Анна Петровна поднялась на рассохшееся крыльцо. Дверь была приоткрыта. Навстречу вышла кошка, хвост трубой, скользнула по ноге и стала, поводя плечами и задом, готовиться к атаке на воробьев. Хорошо собаки нет, подумала Анна Петровна. Ну, Господи благослови, – она зашла в дом.
В чулане на огромном сундуке с металлическими уголками и крест-накрест полосками из жести было свалено барахло. От него несло затхлостью и мышами.
– Хозяева!
Анна Петровна прошла в комнату, не такую душную, как чулан, пронизанную косыми лучами солнца. Это был зал. На столе со скатеркой стояла швейная машинка. В углу, наверху этажерки, телевизор накрыт кружевной салфеткой. Налево из смежной комнаты слышалось сиплое дыхание.
– Есть кто?
– Кого надо? – спросили слева.
– Можно?
Анне Петровне ударил в нос неприятный запах. Она осторожно заглянула в комнатку. На кровати, занимавшей практически всю ее, лежал головой к двери седой, как лунь, старик. Он откинул крупную голову набок и косил слезящимися глазами на нее.
– Где… хозяева? – у Анны Петровны слово «хозяева» не выговорилось, провалилось внутрь нее. Она кашлянула: – Здравствуйте.
– Кто это? А? Что за человек?
– Это, Паша… я.
– Кто – я?
– Я… Анна.
– Анна? Которая Анна?.. Каренина? – неожиданно хихикнул он.
Слезы, готовые хлынуть из глаз Анны Петровны, тут же высохли. Конечно же, он узнал ее. Когда он тогда, в пятьдесят втором, после того как она заявила ему: все, или пьешь, или выметайся, – покатил к первой своей жене, в прежнюю свою семью, которую вспомнил лишь десять лет спустя, покатил от нее сюда, на эту кровать, тогда он бодро так, пьяненько, гордясь собой, крикнул ей на прощание: «Пить или не пить – это мой вопрос! И я его решу без тебя! Только без трагедий, Анна… Каренина! Не кидайся под мой поезд!» Было бы из-за чего, крикнула она тогда вслед, а до этого не позволила попрощаться с Женей, хотя знала, что они не увидятся больше никогда.

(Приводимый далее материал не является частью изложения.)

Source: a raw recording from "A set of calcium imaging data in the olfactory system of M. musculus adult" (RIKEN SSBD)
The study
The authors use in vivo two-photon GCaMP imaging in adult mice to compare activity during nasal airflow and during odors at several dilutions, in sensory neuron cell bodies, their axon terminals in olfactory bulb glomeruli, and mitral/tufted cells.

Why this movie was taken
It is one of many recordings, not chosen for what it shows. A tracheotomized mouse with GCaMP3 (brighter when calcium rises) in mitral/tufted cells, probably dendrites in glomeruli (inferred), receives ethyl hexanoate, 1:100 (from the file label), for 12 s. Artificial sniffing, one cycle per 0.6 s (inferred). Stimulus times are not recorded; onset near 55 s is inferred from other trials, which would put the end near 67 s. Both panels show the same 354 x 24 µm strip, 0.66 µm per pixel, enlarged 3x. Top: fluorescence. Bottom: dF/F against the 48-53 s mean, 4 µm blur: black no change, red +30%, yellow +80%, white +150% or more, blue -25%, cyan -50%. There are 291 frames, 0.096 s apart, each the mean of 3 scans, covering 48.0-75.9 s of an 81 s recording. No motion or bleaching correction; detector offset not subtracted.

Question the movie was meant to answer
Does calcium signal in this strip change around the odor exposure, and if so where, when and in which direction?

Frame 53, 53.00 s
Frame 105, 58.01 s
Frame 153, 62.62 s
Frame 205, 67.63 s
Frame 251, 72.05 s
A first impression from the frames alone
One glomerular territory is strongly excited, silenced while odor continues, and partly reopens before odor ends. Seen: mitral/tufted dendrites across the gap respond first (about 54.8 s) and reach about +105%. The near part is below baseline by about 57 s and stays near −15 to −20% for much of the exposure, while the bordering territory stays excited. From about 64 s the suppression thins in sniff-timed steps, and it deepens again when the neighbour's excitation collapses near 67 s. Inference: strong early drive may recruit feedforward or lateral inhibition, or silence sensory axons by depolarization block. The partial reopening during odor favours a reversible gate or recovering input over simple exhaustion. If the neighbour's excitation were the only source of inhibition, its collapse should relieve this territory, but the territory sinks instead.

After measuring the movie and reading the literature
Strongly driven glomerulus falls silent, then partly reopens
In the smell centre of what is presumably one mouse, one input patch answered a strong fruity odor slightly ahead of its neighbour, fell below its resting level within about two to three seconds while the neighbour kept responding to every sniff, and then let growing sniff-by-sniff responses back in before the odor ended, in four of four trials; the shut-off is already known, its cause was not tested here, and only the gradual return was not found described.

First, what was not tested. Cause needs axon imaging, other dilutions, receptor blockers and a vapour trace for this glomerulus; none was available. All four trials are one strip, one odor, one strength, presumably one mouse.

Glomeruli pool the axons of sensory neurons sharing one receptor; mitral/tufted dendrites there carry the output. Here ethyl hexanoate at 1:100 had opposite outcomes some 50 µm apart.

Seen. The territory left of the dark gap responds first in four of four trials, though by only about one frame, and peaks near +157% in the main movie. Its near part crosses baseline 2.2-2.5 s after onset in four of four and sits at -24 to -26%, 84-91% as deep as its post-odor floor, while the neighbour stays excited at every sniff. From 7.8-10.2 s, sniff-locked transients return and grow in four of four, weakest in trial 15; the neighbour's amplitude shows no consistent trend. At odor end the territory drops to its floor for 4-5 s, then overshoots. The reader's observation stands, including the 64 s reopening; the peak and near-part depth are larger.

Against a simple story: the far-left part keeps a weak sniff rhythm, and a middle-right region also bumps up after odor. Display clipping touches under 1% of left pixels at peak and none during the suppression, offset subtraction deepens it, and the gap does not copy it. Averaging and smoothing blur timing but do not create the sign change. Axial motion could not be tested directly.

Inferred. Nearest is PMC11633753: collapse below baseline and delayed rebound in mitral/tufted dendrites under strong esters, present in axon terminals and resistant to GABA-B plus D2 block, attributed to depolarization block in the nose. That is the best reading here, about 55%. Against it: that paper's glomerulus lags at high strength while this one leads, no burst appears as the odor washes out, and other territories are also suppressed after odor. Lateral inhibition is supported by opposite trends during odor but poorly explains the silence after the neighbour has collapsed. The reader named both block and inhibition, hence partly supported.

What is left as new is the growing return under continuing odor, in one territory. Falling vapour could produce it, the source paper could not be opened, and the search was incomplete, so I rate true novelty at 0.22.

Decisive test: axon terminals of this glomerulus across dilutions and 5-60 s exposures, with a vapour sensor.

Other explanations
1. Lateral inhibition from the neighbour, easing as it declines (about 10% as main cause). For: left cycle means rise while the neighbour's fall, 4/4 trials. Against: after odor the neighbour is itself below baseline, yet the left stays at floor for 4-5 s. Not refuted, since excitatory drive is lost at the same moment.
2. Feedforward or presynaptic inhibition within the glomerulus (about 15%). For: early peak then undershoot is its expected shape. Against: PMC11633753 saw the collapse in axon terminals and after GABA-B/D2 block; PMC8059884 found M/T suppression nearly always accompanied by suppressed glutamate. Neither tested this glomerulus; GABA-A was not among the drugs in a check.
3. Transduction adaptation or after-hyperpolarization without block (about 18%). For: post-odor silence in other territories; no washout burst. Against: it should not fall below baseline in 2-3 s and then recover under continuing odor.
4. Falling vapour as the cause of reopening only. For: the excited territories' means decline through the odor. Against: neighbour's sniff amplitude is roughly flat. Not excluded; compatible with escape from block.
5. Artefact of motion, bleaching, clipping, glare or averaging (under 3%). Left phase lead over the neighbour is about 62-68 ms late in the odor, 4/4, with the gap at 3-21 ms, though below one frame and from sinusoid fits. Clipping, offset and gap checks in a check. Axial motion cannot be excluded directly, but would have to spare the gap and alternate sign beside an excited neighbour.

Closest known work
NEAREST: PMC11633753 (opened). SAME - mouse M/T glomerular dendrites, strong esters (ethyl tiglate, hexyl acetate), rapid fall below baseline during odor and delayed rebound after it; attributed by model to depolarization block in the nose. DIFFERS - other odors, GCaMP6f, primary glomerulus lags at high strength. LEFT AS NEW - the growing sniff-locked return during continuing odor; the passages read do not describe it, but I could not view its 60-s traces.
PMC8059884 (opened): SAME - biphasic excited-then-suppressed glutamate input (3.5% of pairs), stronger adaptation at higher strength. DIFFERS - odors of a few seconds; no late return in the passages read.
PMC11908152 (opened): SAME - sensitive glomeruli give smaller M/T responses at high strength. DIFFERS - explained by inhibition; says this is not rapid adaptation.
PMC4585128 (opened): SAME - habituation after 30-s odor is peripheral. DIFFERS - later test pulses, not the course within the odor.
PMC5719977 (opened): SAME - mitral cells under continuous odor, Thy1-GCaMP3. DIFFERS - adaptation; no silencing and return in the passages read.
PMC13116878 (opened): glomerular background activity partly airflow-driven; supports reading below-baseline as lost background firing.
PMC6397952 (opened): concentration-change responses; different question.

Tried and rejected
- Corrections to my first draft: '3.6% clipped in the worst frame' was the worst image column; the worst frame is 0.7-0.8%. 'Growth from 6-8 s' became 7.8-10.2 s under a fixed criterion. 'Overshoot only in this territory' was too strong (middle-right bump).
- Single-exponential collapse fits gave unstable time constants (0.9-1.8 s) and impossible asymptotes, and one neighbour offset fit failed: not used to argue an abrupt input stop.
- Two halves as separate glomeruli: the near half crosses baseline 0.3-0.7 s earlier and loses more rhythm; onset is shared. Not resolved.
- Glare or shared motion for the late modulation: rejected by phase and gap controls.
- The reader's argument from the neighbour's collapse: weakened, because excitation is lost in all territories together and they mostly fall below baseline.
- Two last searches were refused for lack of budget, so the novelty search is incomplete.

– Проходи, раз Анна. Чего встала? Вишь, сам встать не могу. На свет выйди, погляжу… Постарела.
– Да и ты… не помолодел.
– Эт точно! – хихикнул он.
– Да не хихикай ты так! – в сердцах воскликнула Анна Петровна.
– По-другому не могу. Я скоро, как китаец буду, только хихикать. Хихикать проще всего. Хи-хи, хи-хи.
Он замолчал. В груди с каждый выдохом хрипло рвалось что-то. То ли произносимые им, но неслышимые слова, то ли кончающиеся и никак не заканчивающиеся мгновения жизни. Слова, которые собиралась сказать ему Анна Петровна при встрече, тоже пропали куда-то. И новых не было. Она стояла столбом напротив окна, а он молча глядел на нее и рвал-рвал что-то в груди своей.
Положение спасла Нина. Она вошла в зал и стала рыться в шкафу.
– Здравствуйте, – вышла к ней Анна Петровна.
Нина вздрогнула
–О, господи, напугали как! Здравствуйте. Вы кто?
– Я Анна… Анна Петровна Суэтина. Вы Нина?
– Здравствуйте! Да-да, фотографию Женя привез. Похожи. Ой, да что же это мы! Проходите сюда, садитесь. Видели его?
– Видела.
– Плох?
– Плох.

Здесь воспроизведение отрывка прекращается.